Chapnews – Ekonomi – Menteri Keuangan Purbaya Yudhi Sadewa melontarkan kritik pedas terhadap manajemen penonaktifan peserta Penerima Bantuan Iuran Jaminan Kesehatan (PBI JK) yang telah menimbulkan gelombang keresahan publik. Polemik ini mencuat setelah lonjakan drastis penghapusan data peserta pada Februari 2026, yang mencapai angka mengejutkan 11 juta orang.
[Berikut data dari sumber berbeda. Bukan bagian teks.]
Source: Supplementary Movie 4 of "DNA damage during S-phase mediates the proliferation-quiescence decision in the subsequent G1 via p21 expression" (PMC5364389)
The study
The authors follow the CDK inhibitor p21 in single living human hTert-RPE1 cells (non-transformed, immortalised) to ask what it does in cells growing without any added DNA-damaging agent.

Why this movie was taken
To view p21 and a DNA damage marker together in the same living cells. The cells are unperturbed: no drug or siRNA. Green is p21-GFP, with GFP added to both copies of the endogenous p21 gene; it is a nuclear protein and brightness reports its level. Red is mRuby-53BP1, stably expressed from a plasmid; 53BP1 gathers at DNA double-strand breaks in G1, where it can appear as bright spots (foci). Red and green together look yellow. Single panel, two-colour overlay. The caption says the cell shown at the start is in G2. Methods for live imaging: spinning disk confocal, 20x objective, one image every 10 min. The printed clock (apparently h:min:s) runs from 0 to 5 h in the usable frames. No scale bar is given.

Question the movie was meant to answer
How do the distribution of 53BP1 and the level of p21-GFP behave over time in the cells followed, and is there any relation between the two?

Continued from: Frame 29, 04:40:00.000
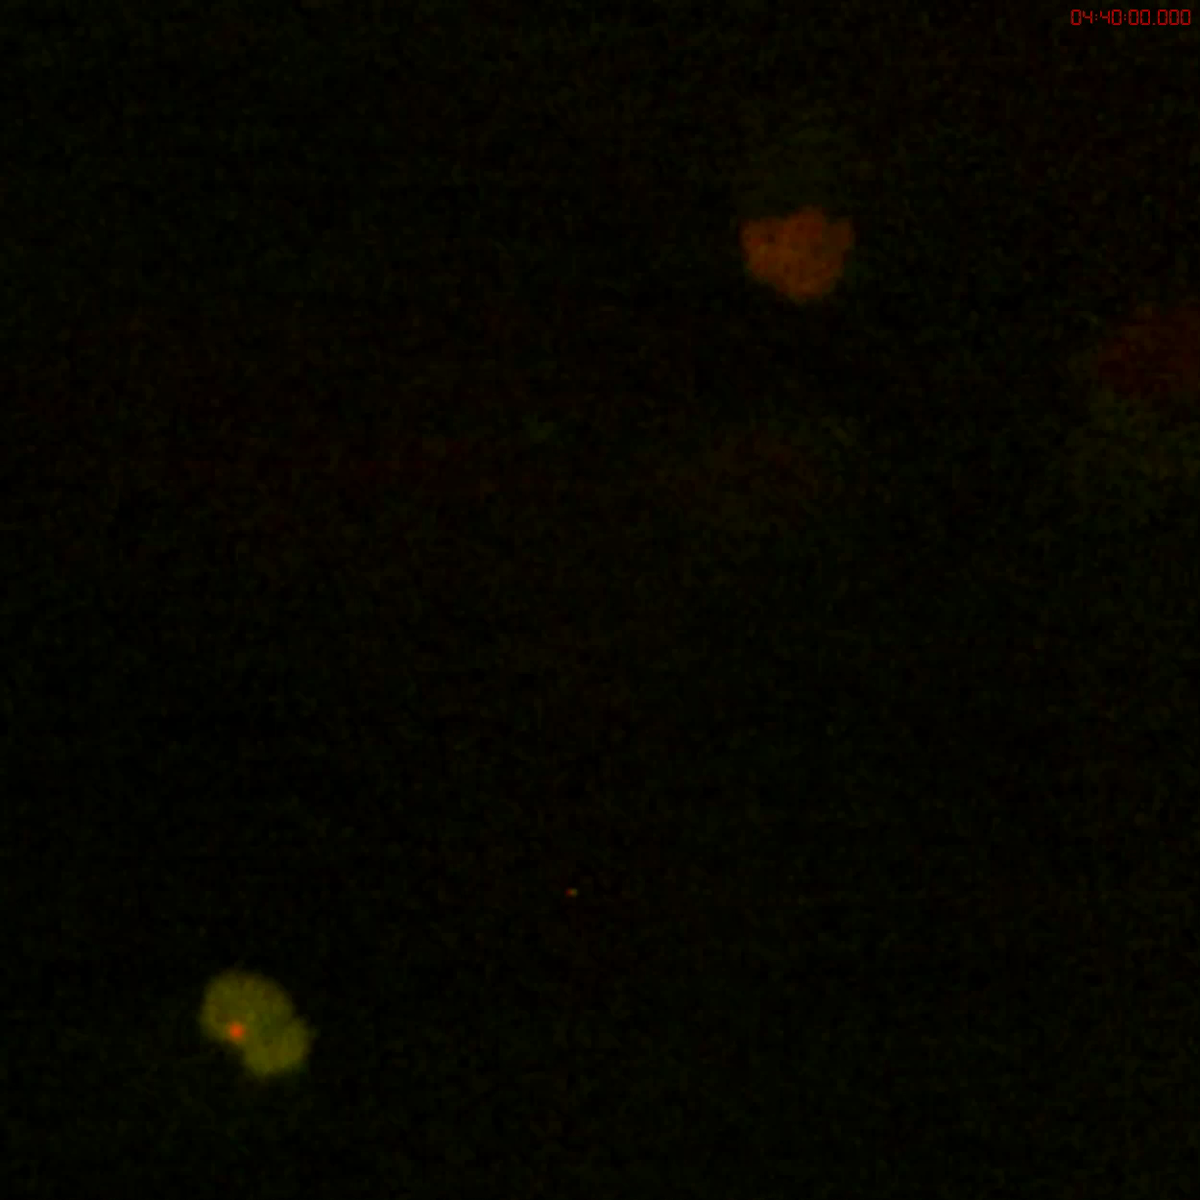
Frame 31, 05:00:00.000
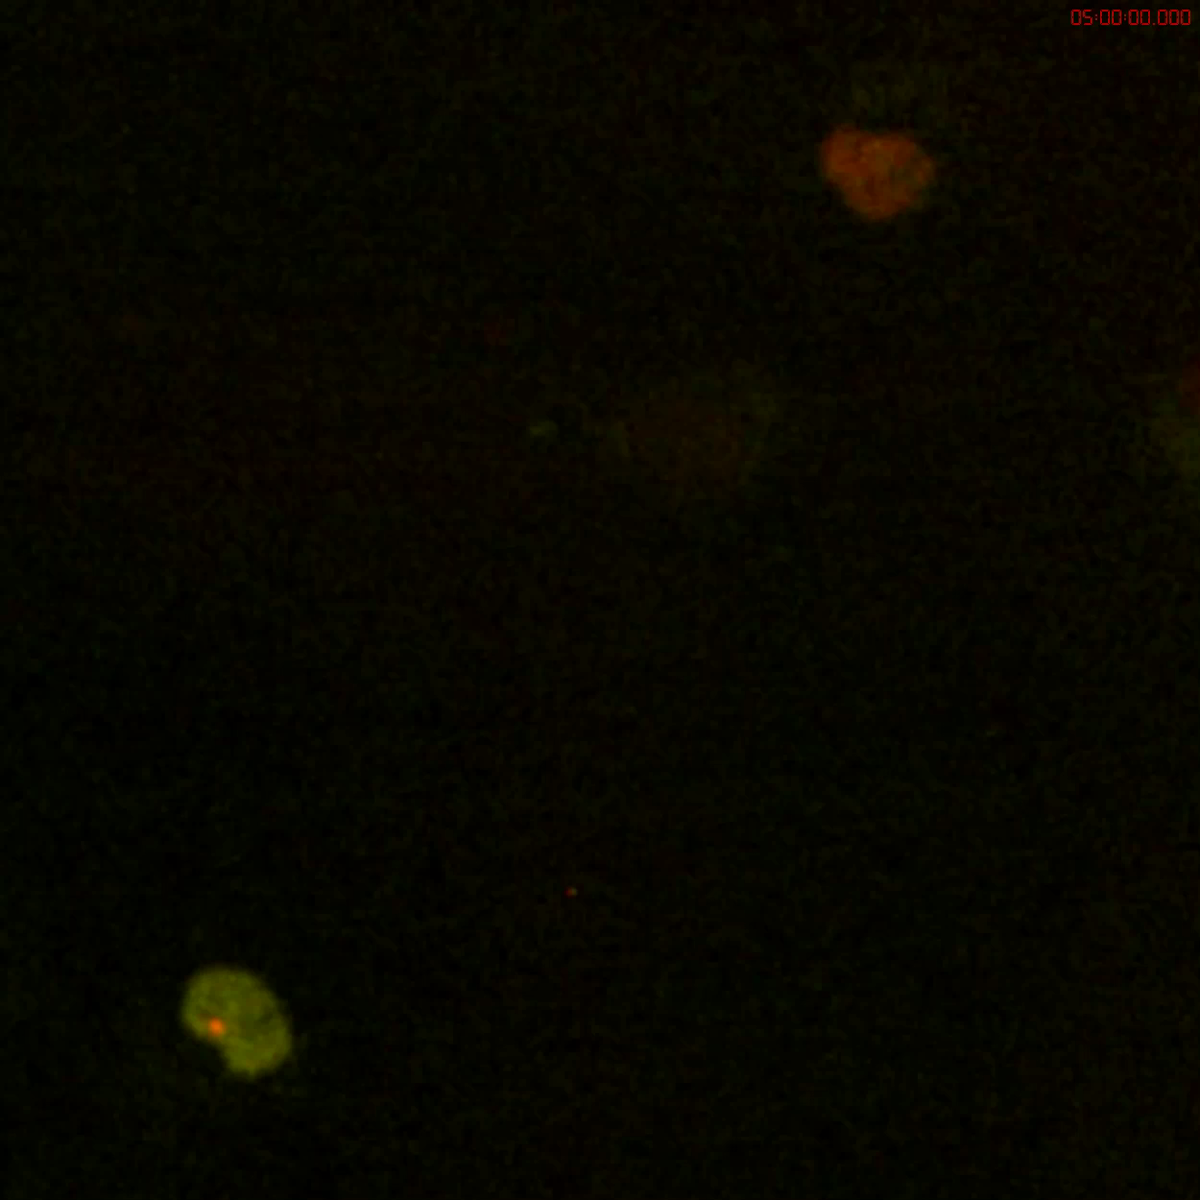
The damaged daughter ends the movie with p21 still climbing and 53BP1 still held at its remaining lesion, about 3 h 10 min after that site first became visible. p21-GFP has just overtaken diffuse 53BP1, first level with it at 04:50. It has risen by about a quarter since 04:40, while both nuclei also brightened by roughly a tenth to a sixth in 53BP1, so part of the step is shared. The damaged daughter now has about three times its sister's p21-GFP, so there is no plateau.

The focus keeps its place beside the groove, while the opposite notch has smoothed out, as expected of a flexible fold. The two daughters are about one nuclear diameter farther apart than at 04:40, and the sister remains 53BP1-dominated without a distinct focus.

In this pair, two 53BP1 foci came first, as the nuclei re-formed. A small p21 gain shared by both daughters followed, and only the daughter with foci then accumulated p21 strongly, from about an hour after they became clear. Its brighter early focus was gone by about 03:50, yet p21 kept rising with one focus left. That fits inherited damage driving p21 through p53, but neither causation nor G1 arrest is shown here.

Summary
An unperturbed RPE1 cell divides without visible delay, but only one of its daughters shows a DNA damage response. In other work, breaks or under-replicated DNA hold 53BP1 at chromatin foci in G1, and damage signalling through p53 induces p21, which inhibits CDKs (PMC5751214). From 00:00 to 00:50 the mother kept 53BP1 diffuse in its nucleus, with p21-GFP low. Its nuclear envelope had broken down by 01:00, it had cleaved by 01:20, and both daughters were re-importing 53BP1 by 01:40, when one already had two 53BP1-rich spots. At 01:50 the spot at its nuclear edge was a clear focus, with a weaker inner one. Both daughters gained the same small amount of p21-GFP by 02:00. Only the focus-bearing daughter then kept gaining: it pulled ahead from 02:50, had twice its sister's p21-GFP at 03:50 and three times at 05:00, when p21-GFP exceeded diffuse 53BP1. The original edge focus faded from 03:10 and was no longer distinct by 03:50, while the inner one strengthened by 03:30 and lasted to 05:00. The sister never formed a distinct focus and stayed low in p21. The daughters moved apart throughout.

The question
The movie partly answers the question. It clearly shows an association and an order in one sister pair: 53BP1 is diffuse in the mother (00:00), gathers in one daughter (01:50), and p21-GFP rises above the sister's about an hour later (02:50), then keeps building with a focus present (03:50, 05:00). The focus-free sister is an internal control with the same parent and imaging, and its early p21 gain (02:00) shows that a little p21 does not require visible foci. p21 does not track the number of foci, since it kept rising after the brightest early one was lost. One pair cannot show causation, the overlay and frame-to-frame brightness changes complicate measurement, and the 10-minute interval and single visible plane could miss small or earlier foci. p53 activity, CDK activity and G1 arrest are not reported.

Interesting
First, the damaged nucleus folds between its two lesions (03:00) and keeps that groove beside the durable focus (03:50, 05:00). A chromosome segregation error could have caused both the fold and the lesions, or their proximity may be chance. The position is clear, but the link is a guess. Live H2B and lamin imaging through mitosis, across many cells, could test it.

Second, both daughters gained equal p21-GFP between 01:50 and 02:00, and it then slowly declined in the focus-free sister while rising in the other. They may have shared p21 protein, p21 mRNA or p53 activity from the mother, with only the damaged one renewing it. Confidence in the equal gain is fair, but the source is a guess. p21 mRNA counts in sister pairs and a live p53 reporter would test it.

Third, the two lesions behaved differently: the focus that was brightest early lost its 53BP1 between 03:00 and 03:50, while the initially weak one gained and persisted. One lesion may have been repaired, or 53BP1 may have shifted between sites. The exchange is clear, but the smaller lobe tilting out of the plane cannot be fully excluded. Z-stacks with a second damage marker would separate repair from a change of plane.

Oleh Anggie Ariesta, chapnews.id | Senin, 09 Februari 2026

Dalam rapat kerja bersama Komisi VIII, IX, dan XI DPR RI, Purbaya menyebut fenomena ini sebagai "kejutan operasional" yang gagal dikelola. Ia menyoroti betapa signifikan angka 11 juta tersebut, yang hampir mencapai 10 persen dari total 98 juta peserta PBI JK.
"Kenapa tiba-tiba ramai di bulan Februari tahun ini menurut dugaan kami, karena sedemikian besar orang yang terpengaruh dan mereka tidak tahu bahwa mereka sudah tidak masuk dalam daftar lagi. Kalau 10 persen kena kan kerasa tuh, kalau 1 persen enggak ribut orang-orang. Begitu 10 (persen), hampir yang sakit tuh hampir semuanya kena tuh dugaan saya ya," ungkap Purbaya di Kompleks Parlemen, Senin (9/2/2026).
Purbaya menyatakan keheranannya atas situasi ini. Meskipun alokasi anggaran negara untuk program Jaminan Kesehatan Nasional (JKN) tidak mengalami pengurangan, namun justru memicu kericuhan di tengah masyarakat. Ia menegaskan bahwa kondisi ini merugikan pemerintah secara signifikan, baik dari segi citra maupun efektivitas layanan.
"Uang yang saya keluarkan sama, enggak berubah, kenapa keributannya beda. Saya rugi banyak, Pak. Ke depan tolong dibetulin," tegasnya, menyoroti kerugian besar yang ditanggung pemerintah.
Ia menegaskan bahwa akar permasalahan bukan terletak pada ketersediaan dana, melainkan pada kelemahan operasional, manajemen, serta minimnya sosialisasi. Untuk menghindari "kejutan" yang merugikan masyarakat miskin yang sangat bergantung pada layanan medis, Menteri Keuangan mengusulkan agar proses penonaktifan tidak dilakukan secara mendadak. Purbaya meminta adanya periode transisi yang memadai, disertai dengan upaya sosialisasi langsung kepada para peserta yang datanya akan dihapus, demi memastikan keberlangsungan layanan dan meminimalisir dampak negatif.